Classification of GNATs in prokaryotes based on their domain
organization and the arrangement of the GNAT domain [figure redrawn
and modified from Blasl et al., 2021; Lammers, 2021].
Figure 2 . Lysine deacetylases (KDAC) can reverse enzymatic or
non-enzymatic lysine acetylation. Sirtuins are NAD+-dependent
lysine-deacetylases (A). Crystal structure of E. coli sirtuin
deacetylase CobB in a complex with a lysine acetylated substrate (PDB:
1S5P). The characteristic secondary structures of these enzymes are
shown in different colors (Zhao et al., 2004) [the figure was
generated with PyMOL v.2.3.4 (DeLano, 2002)]. Catalytic mechanisms
used by sirtuins: (B) Sirtuins are NAD+-dependent
lysine deacetylases as a co-substrate for catalysis. In the reaction,
the carbonyl-oxygen of the acetyl group of lysine performs a
nucleophilic attack on the electrophilic C-1’ of the
NAD+ ribose, resulting in the fast release of
nicotinamide and the formation of a C-1´-O -alkylamidate
intermediate. The intermediate is hydrolyzed, forming the deacetylated
lysine and 2´-O -acetyl-ADP-ribose, which is in a non-enzymatic
equilibrium with 3´-O -acetyl-ADP ribose. Zinc-dependent classical
deacetylase (HDAC/KDAC). are metalloenzymes. (C) Crystal structure ofPseudomonas aeruginosa zinc-dependent deacetylase LpxC in a
complex with the potent BB-78485 inhibitor (PDB: 2ves). LpxC domain
consists of two homologous domains, I (colored in magenta) and II
(colored in purple) (Mochalkin et al., 2008) [the figure was generated
with PyMOL v.2.3.4 (DeLano, 2002). Catalytic mechanisms used by
classical deacetylases (D). HDACs use a catalytic water molecule that is
coordinated and polarized by the catalytic Zn2+ ion.

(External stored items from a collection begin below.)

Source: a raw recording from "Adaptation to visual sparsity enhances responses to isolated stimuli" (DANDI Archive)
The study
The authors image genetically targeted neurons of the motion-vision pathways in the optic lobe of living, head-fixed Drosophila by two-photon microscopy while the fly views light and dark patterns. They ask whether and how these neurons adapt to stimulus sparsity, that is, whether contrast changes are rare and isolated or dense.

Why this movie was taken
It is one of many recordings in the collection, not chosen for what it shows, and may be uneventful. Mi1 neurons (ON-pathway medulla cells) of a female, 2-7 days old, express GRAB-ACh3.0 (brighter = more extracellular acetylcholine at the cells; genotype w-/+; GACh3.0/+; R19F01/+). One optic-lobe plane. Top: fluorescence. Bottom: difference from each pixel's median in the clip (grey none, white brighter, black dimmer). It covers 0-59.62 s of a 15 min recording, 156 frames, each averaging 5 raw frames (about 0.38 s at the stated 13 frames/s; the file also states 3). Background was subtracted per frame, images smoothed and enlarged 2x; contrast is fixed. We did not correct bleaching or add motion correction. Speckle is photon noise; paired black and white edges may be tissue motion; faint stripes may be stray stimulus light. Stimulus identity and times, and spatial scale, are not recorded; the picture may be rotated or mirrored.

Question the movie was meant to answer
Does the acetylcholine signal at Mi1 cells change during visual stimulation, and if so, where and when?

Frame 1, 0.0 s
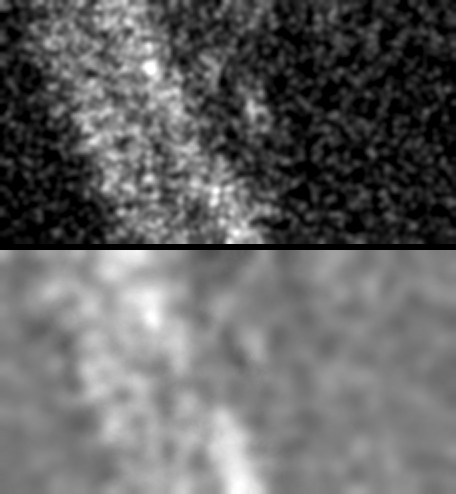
Mi1 neurons repeat once per column of the fly's medulla, so their arbors line up into layers. Known work places these near M1, M5 and M9-10. Light increments reduce glutamate release from L1, which relieves Mi1 of inhibition through glutamate-gated chloride channels. Mi1 then depolarizes and releases acetylcholine onto targets including the T4 motion detectors. GRAB-ACh3.0 on the Mi1 membrane reports acetylcholine just outside the cell. That could come from Mi1 itself or from cholinergic neighbours such as L5 or Tm3, so the sensor does not measure Mi1 voltage or identify the releasing cell. The experiment asks whether this release follows visual contrast and whether it adapts.

Here the sensor-bearing neurites form a broad oblique band, brightest along one flank, with fainter patches beside it. These are probably medulla layers cut by the plane, but I cannot assign layer numbers. Most of the band sits above its own clip median, most strongly at one spot on the brighter flank and along that flank's lower end, while the tissue outside stays near neutral. Acetylcholine may therefore be elevated at the start, but undecayed bleaching would also brighten the most sensor-rich neurites. A later drop that reverses would favour acetylcholine; a steady decline would favour bleaching.

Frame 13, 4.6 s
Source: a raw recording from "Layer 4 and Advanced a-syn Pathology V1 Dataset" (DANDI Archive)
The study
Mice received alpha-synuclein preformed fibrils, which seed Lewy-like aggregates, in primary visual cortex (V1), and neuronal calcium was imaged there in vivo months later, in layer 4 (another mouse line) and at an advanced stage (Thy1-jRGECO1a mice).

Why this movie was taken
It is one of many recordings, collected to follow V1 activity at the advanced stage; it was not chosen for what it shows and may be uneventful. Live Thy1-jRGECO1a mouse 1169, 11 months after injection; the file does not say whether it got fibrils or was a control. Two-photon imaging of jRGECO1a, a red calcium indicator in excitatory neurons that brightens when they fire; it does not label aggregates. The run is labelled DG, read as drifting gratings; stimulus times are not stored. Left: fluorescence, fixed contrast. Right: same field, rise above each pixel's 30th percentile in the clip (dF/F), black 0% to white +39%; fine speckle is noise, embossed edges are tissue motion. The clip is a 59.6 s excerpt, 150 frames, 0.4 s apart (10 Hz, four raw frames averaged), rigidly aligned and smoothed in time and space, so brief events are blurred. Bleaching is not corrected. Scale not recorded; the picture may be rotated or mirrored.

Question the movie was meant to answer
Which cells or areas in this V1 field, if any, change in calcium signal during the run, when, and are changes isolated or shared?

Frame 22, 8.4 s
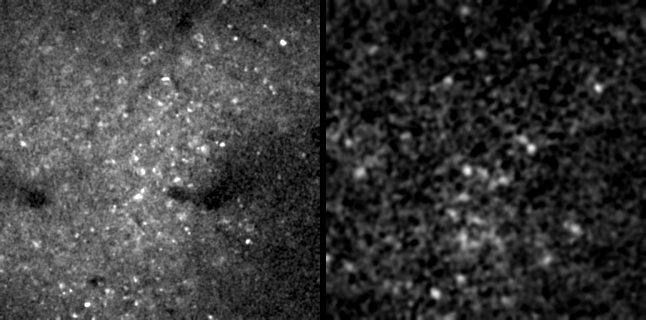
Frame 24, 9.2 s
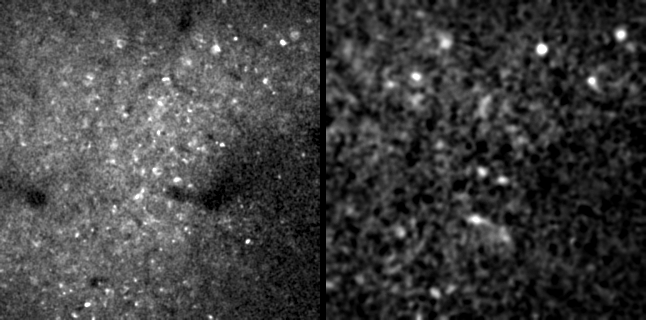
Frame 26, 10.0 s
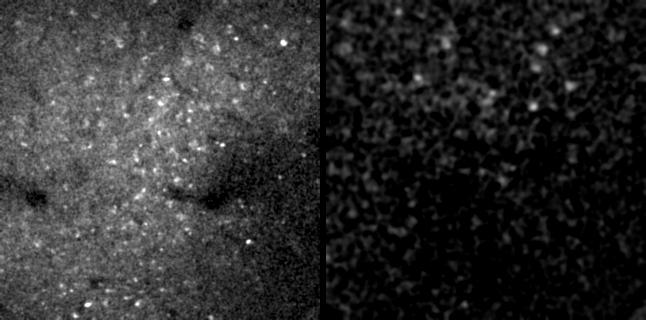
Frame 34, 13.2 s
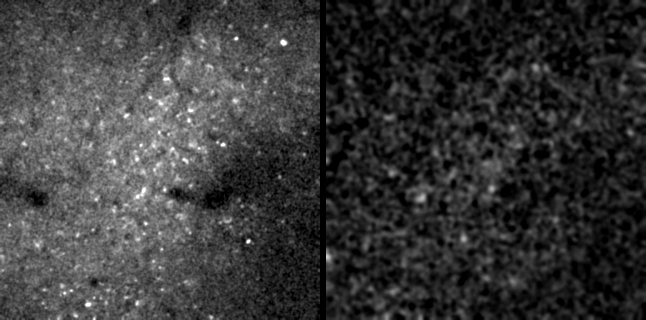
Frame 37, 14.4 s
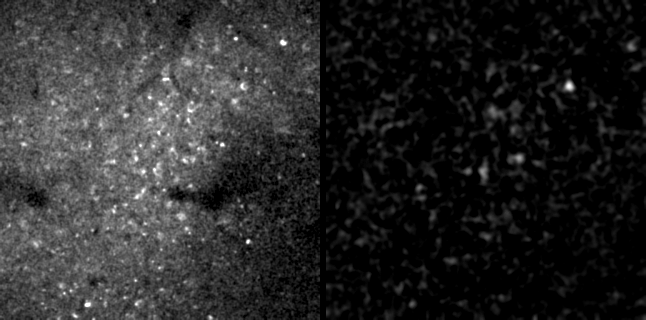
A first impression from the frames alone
One neuron fires repeatedly near the trough of the neuropil beat, opposite to the shared signal. Frames: this compact cell is bright at 3.2, 6.8, 23.2, 30.8, 38.8 and 50.8 s, weakly up at 18.4 s and still up at 59.6 s after peaking from 58.4 s. Nearly all these bouts fall about two seconds after the usual neuropil crest (near 1 s modulo 4 s). The notes treat it as part of a loose pair and do not remark on this constant phase. Inference: the cell may answer grating offset or the blank between gratings, or be released from inhibition when drive stops; a low-pass calcium signal from a delayed onset response is also possible. It skips many beats, so tuning may gate it.

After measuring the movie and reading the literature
One V1 cell tends to peak late
In a recording of mouse visual cortex with a shared four-second rhythm, one nerve cell usually peaked nearly two seconds after the shared crest, but only one of 218 tested cells did this, chance alone gives such a cell in almost half of simulated fields, and no stimulus times exist to explain it.

The decisive tests cannot be run: stimulus times are not stored, and only 60 of the recording's 150 s are here. One runnable test came out against the finding. When peak times are jittered, 44% of simulated fields hold at least one raw trace that falsely locks in this cell's lag range.

What is seen: a compact neuron brightens by up to about 40% in some ten bouts a minute. The field beats at 0.252 Hz, with no such peak in the spontaneous run of the same field. Eight of the cell's nine interior peaks fall 1.2-2.0 s after the mean crest (phases 2.4-3.2 s; R=0.74, jitter p=0.004), both halves agree, and the phase needs no neuropil subtraction. The same cell bursts as strongly in the spontaneous run without this timing (11 peaks, R=0.29; difference p=0.02).

Two parts of the first description fail. The cell is not opposite to the shared signal in general: below 0.2 Hz it follows the field (r=+0.85), and it is opposed only in the beat band (r=-0.48). Nor is its phase constant. Late-minus-early change passes 5% on 9 of 15 beats, the raw sign test gives p=0.61, one peak falls at the wrong phase, and 6 of 14 trough-centred windows have their maximum elsewhere.

It is one cell. Of 218 testable raw traces, 54 lock to the beat; this is the only one between 1.1 and 3.2 s after the crest. The second grating run gave no clear counterpart. After subtraction its 0.25 Hz line beats all 327 spontaneous sites, but its raw line is matched by three. I give stimulus-related late timing about 0.5 and chance with post hoc choice about 0.4.

Could processing have made it? Frame averaging and symmetric 1-2-1 smoothing blur bouts but should not shift their phase (inference). Rigid alignment moved frames by at most 1 px and little motion remains. The right panel's baseline is not used in the raw trace. Excerpting matters more: fifteen cycles were cut from about 37, so a chance run is possible, and bouts at the ends are truncated.

Cause is untested. Grating offset, delayed onset and release from suppression remain; slow decay alone is unlikely, since Thy1-jRGECO1a half-decay is reported at 110-180 ms. The nearest paper opened, PMC4537103, describes late responses in mouse V1 after brief gratings and calls the OFF response well known. Only this cell's lag would be new. Nothing links it to synuclein, because the injection is unknown.

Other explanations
1) Chance phase clustering of a bursty cell, chosen post hoc: about 0.4. For: field-wise chance 0.44 raw, 0.20 subtracted; equally strong bouts unstimulated. Against: agreement of halves; line ratio after subtraction; timing absent in the spontaneous run.
2) Neuropil subtraction or baseline artefact: about 0.03. For: subtraction contributes about 0.027 of the 0.085 amplitude at 4 s, and makes most other apparent antiphase sites. Against: same phase without subtraction.
3) Slow indicator decay delaying an onset response: under 0.05. Against: reported Thy1-jRGECO1a half-decay 110-180 ms (PMC6181368); steepest rises average phase 2.0 s, after the crest. A truly delayed spike response is not excluded.
4) Release from inhibition or suppression by contrast: a subset of the 0.5, untested. The raw fold is -6.6% (SEM 2.2) at the crest, but that is against a detrended mean, not a known blank.
5) Motion: rejected.
6) Alpha-synuclein pathology: untestable, injection group unknown.

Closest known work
Nearest: PMC4537103 (opened in passages). Mouse V1 L2/3 neurons show a late response hundreds of ms after a brief grating flash, lasting about 2 s; it calls the OFF response well known. Same: delayed V1 activity after a grating. Differs: 17-50 ms flashes, late LFP activity not evident above 200 ms, no drifting-grating train. What is left as new: only one cell's lag to the neuropil beat in one clip, not a new response class.
PMC6181368 (opened in passages): Thy1-jRGECO1a V1 responses to drifting gratings, fast decay; no offset cells in the passages read.
PMC5519560 (opened in passages): grating-driven neuropil in V1 is more reliable than cells; over-correction for neuropil gives false delayed peaks. No antiphase cell in the passages read.
PMC7092962 (opened in passages): about half of superficial V1 cells respond to gratings; no offset result in the passages read.
PMC6971207 (opened in passages): grating and grey-screen design; no offset cell in the passages read.
PMC8643497 (opened in passages): fibril-seeded cortex in vivo; no grating result in the passages read.

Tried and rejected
Subtraction as the source. Motion. A population of antiphase cells: most sites at lag 1.5-2.5 s after subtraction have raw phase near the crest or negligible raw amplitude. At line ratio >=12.8 after subtraction, 12 of 376 sites qualify and 2 lie at lag 1.5-2.5 s, this cell and one other; raw, this cell is the only site there. Upper pair member: not locked (14 peaks, R=0.24, p=0.46). Stimulus identity from beat similarity: no clear repeat. Recovering on/off times from beat phase relative to file start: the runs gave no common value. ROI detection in a check over-counted clipped plateaus and was replaced in a check. The MAD peak finder in a check missed this busy cell (no peaks), so I used fixed prominences and varied them. NOT RUN: folding the full 1500 frames and aligning to grating times, because neither is available here.

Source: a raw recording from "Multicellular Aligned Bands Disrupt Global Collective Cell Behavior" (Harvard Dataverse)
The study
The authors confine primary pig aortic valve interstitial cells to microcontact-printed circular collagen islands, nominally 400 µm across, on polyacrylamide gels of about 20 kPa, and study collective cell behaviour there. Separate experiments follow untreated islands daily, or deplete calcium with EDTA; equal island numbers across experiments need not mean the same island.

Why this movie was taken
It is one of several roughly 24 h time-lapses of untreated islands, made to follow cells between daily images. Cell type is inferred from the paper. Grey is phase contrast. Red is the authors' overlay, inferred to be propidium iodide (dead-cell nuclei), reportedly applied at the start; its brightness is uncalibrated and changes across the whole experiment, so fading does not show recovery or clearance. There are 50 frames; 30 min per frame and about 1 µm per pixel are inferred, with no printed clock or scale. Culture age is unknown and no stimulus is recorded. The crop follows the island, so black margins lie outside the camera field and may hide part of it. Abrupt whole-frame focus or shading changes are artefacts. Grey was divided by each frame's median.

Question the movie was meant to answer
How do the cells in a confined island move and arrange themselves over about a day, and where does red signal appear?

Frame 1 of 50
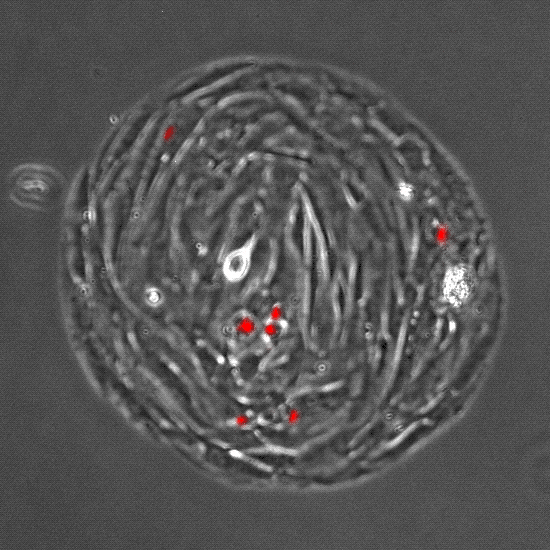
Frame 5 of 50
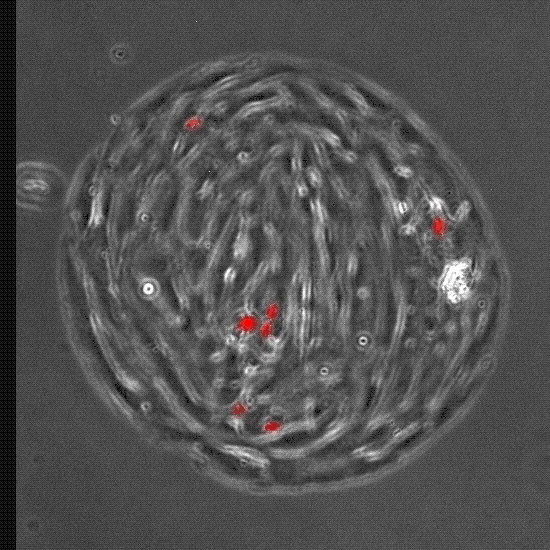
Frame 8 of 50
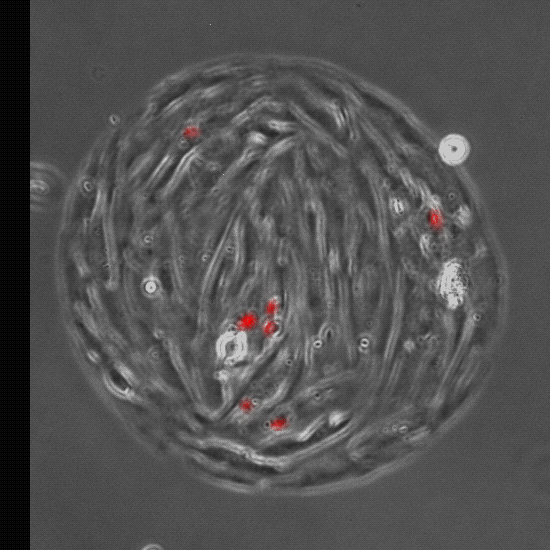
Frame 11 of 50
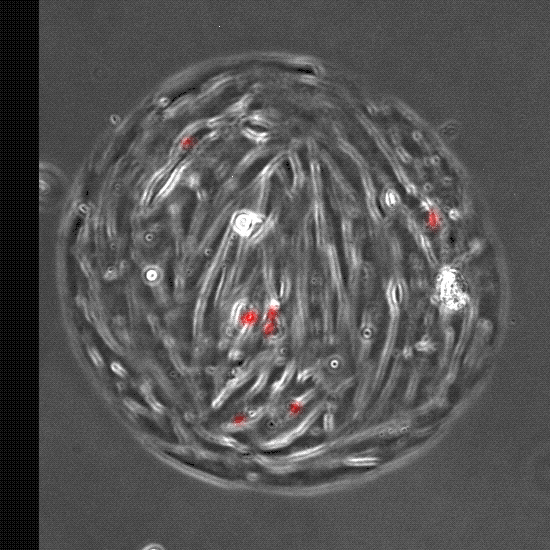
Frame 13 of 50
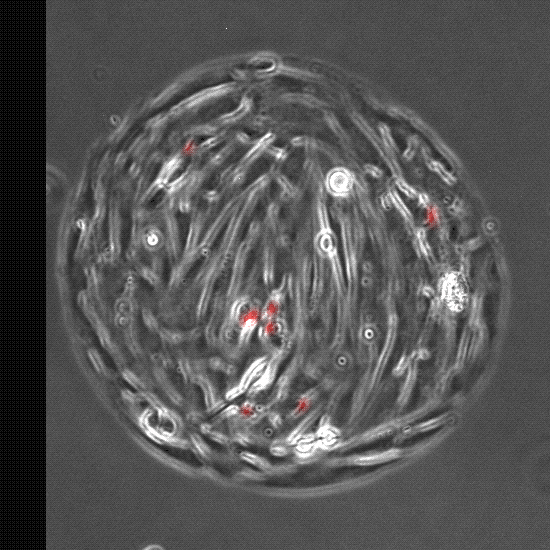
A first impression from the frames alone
Dead nuclei and inert material drift inward from every side, not around the island. The notes tested for rotation and found conflicting senses. Comparing first and last positions relative to the island centre suggests a different pattern. The arch-flank nucleus, the opposite-flank nucleus and the granular clump each end roughly 10-13% of the island diameter nearer the centre, about 40-50 µm if the island is 400 µm. The later rim site moves inward less, and the two convergence-zone nuclei by only a little. The three central nuclei stay and bunch closer together. The island outline hardly changes. Conflicting tangential motion with a common inward component would fit cells being added to or thickening the rim band, living cells crawling outward beneath passive material, or a centre that collects what cannot crawl. Positions were read by eye from contact sheets, and one convergence-zone nucleus has an identity gap while the dye was undetectable.

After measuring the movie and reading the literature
Crowded cell islands creep inward from the rim
On four small round islands of heart-valve cells, the outer part of the visible cell layer crept towards the middle over about a day while the outline stayed the same size, and most dead cells near the edge drifted inward as well; what drives this was not tested.

Not established first: the cause of the motion was not tested, dead sites were not shown to follow local flow individually, and the source paper could not be read.

The first reader said that dead nuclei and a granular clump drift inward from several sides while the outline stays put. Tracking confirms it. Fitted radius is unchanged and a substrate dot holds its distance, yet the arch-flank nucleus goes from 186 to 124 px from the centre, the opposite-flank one from 166 to 120, the clump from 177 to 131 and the late rim site from 186 to 160. Nine of 10 outer segments, from about five objects, move inward; central nuclei do not. 'Not around the island' is too strong, because tangential shifts occur too.

The reader's suggestions differ in what the living layer should do, so I measured the visible layer. With dead and bright bodies masked and matching bias cancelled by time reversal, its outer zone moves inward at 0.61 px per frame here and 0.67, 0.88 and 0.58 in the other islands, in 41 to 48 of 49 frame pairs. The method recovers planted expansion and reads zero for defocus alone. Net outward crawling of the visible layer is therefore contradicted, although about 30% of moving vectors point outward.

Do dead bodies ride this motion? Across the four islands 26 of 30 outer segments move inward, at a mean -0.89 against -0.64 px per frame in a nearby non-overlapping ring. Framewise correlation is positive in 26 of 30, but shared frame jitter can raise it, and outer segments with faster local flow do not significantly drift faster (Spearman 0.19, p=0.31). Carriage is plausible, not shown; a bounded random walk adds to any single path.

Area added at the rim could drive the flow, but it was not counted, and a texture proxy gave no clear interior crowding within frames 26-50. The aligned rim did not thicken in the main movie. Phase contrast shows one plane without labelled live nuclei: layering, a basal counterflow or moving surface features could lie behind what looks like flow. Cropping does not explain it, since outside marks do not move inward.

The nearest opened paper reports inward flow of mesothelial cells at +1/2 defects; another finds none for fibroblasts at +1 defects. What remains is inward layer motion across four valve-cell islands at constant outline. Labelled nuclei, gel-bound beads and division counts by radius would decide.

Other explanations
1. Living cells crawl outward beneath passive material: as net motion of the visible layer, contradicted. But about 30% of moving vectors point outward (1464 of 4796 in the main movie), and a counterflow in a deeper layer is invisible in this single phase plane (15%).
2. Rearward surface transport or ruffles on rim cells, with cell bodies staying put: kymographs show inward-slanting outlines, against, but no nuclei are labelled, so not excluded (15%).
3. Bounded random motion: contributes to individual sites (null mean -5 to +3 px, SD 23-30), cannot make a layer-wide field inward in 41-48 of 49 frame pairs; may still explain the scatter of dead sites (10%).
4. Thickening aligned rim: tangential order inside r=90-150 px falls in the main movie, against; in 12-2 and 7-1 it rises slightly in places, so only the main movie argues against it.
5. Imaging or registration artefact: fixed radius, outside marks, planted controls and time reversal are against (5%). Two marks in a check wandered inward because windows crossed the moving black margin; tracked again in a check.
6. Flow to nematic defects near the rim: inward in all 8 sectors of all four islands, so not the whole cause (5%).
7. Selective collection in the centre: not needed, since surrounding texture moves in as well.

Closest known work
Nearest: PMC8337086 (opened at passages): elongated mesothelial cells show net inward flow at +1/2 defects, with higher density, also on 3 kPa gels. Same: net inward flow of elongated cells on soft gel; differs: local to defects, unconfined, no dead material followed.
PMC10372565 (opened at passages): 3T6 fibroblasts at induced +1 defects move azimuthally with no broad inward flow; density attributed to division. It cites inward migration in other cell types. Contrasts with these islands.
PMC10019763 (opened at passages): myoblast sheets bilayer; confined domains give asters or spirals and complex layers; no rim-to-centre measurement in the passages seen.
PMC8478414 (opened, no match for inward-flow words): confined rat fibroblasts condense; different endpoint.
PMC8963879 (not opened, abstract only): bacterial inward growth.
Left as new: island-wide inward layer motion with constant outline in four valve-cell islands, and inward drift of most outer dead sites.

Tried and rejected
First edge segmentation failed and was replaced. Forward-only flow estimates were 13-21% larger than the time-symmetrised ones and were dropped as the headline. In the central zone of 7-1 forward and reversed estimates had the same sign (-0.20, -0.15), so that forward value was matching bias. The first local-texture comparison used windows overlapping the sites; redone with a separate ring, where the outer correlation became non-significant. Island-wide rotation: mixed in sign between annuli. Fading of flow towards the centre is weak in 12-2 (-0.47 inside 0.4 R). Three dots inside the main island tracked ambiguously, one almost unchanged in radius (203->201 px). Bunching of the central nuclei was not separately measured. Counts of rim division and landing were not made.

The ion, together with a histidine residue, interacts with the carbonyl
oxygen of the acetyl group. The histidine is polarized and oriented by
an aspartic residue (Asp). It acts as a general base to deprotonate the
water molecule, thereby increasing the nucleophilicity for attacking the
carbonyl carbon of the acetyl group. A second histidine, again polarized
and oriented by another Asp, acts as electrostatic catalysis. A
tetrahedral oxyanion intermediate is formed, which is stabilized by a
histidine and the Zn2+ ion, to release acetate and the
deacetylated lysine finally [figure redrawn and modified from the
decomposition of the oxyanionic tetrahedral intermediate [figure
redrawn and modified from Ali et al., 2018; Blasl et al., 2021; Lammers,
2021].
Figure 3 . Regulation of the metabolic enzyme activity.
Acetylation regulates: 1) The number of metabolic enzymes by promoting
their degradation through the ubiquitin–proteasomal system; 2) The
catalytic activity through a) neutralizing the positive charge of lysine
residues in the active site or b) causing allosteric changes and; 3) The
substrate accessibility to metabolic enzymes by modifying the conserved
lysine residues to hinder the entry of substrate (Xiong & Guan, 2012;
Liu et al., 2021). Created with BioRender.com
Figure 4. Factors contributing to non-enzymatic acetylation.
Acetyl-CoA and acetyl-phosphate are very reactive molecules that, when
increasing intracellular concentrations, can non-enzymatically acetylate
lysine residues on many proteins. The pH value also plays an essential
role in chemical acetylation since, at basic pH, deprotonation of the
lysine side chain is favored, increasing its nucleophilicity. In
addition to these factors, the efficiency of chemical acetylation also
depends on the microenvironment of the protein.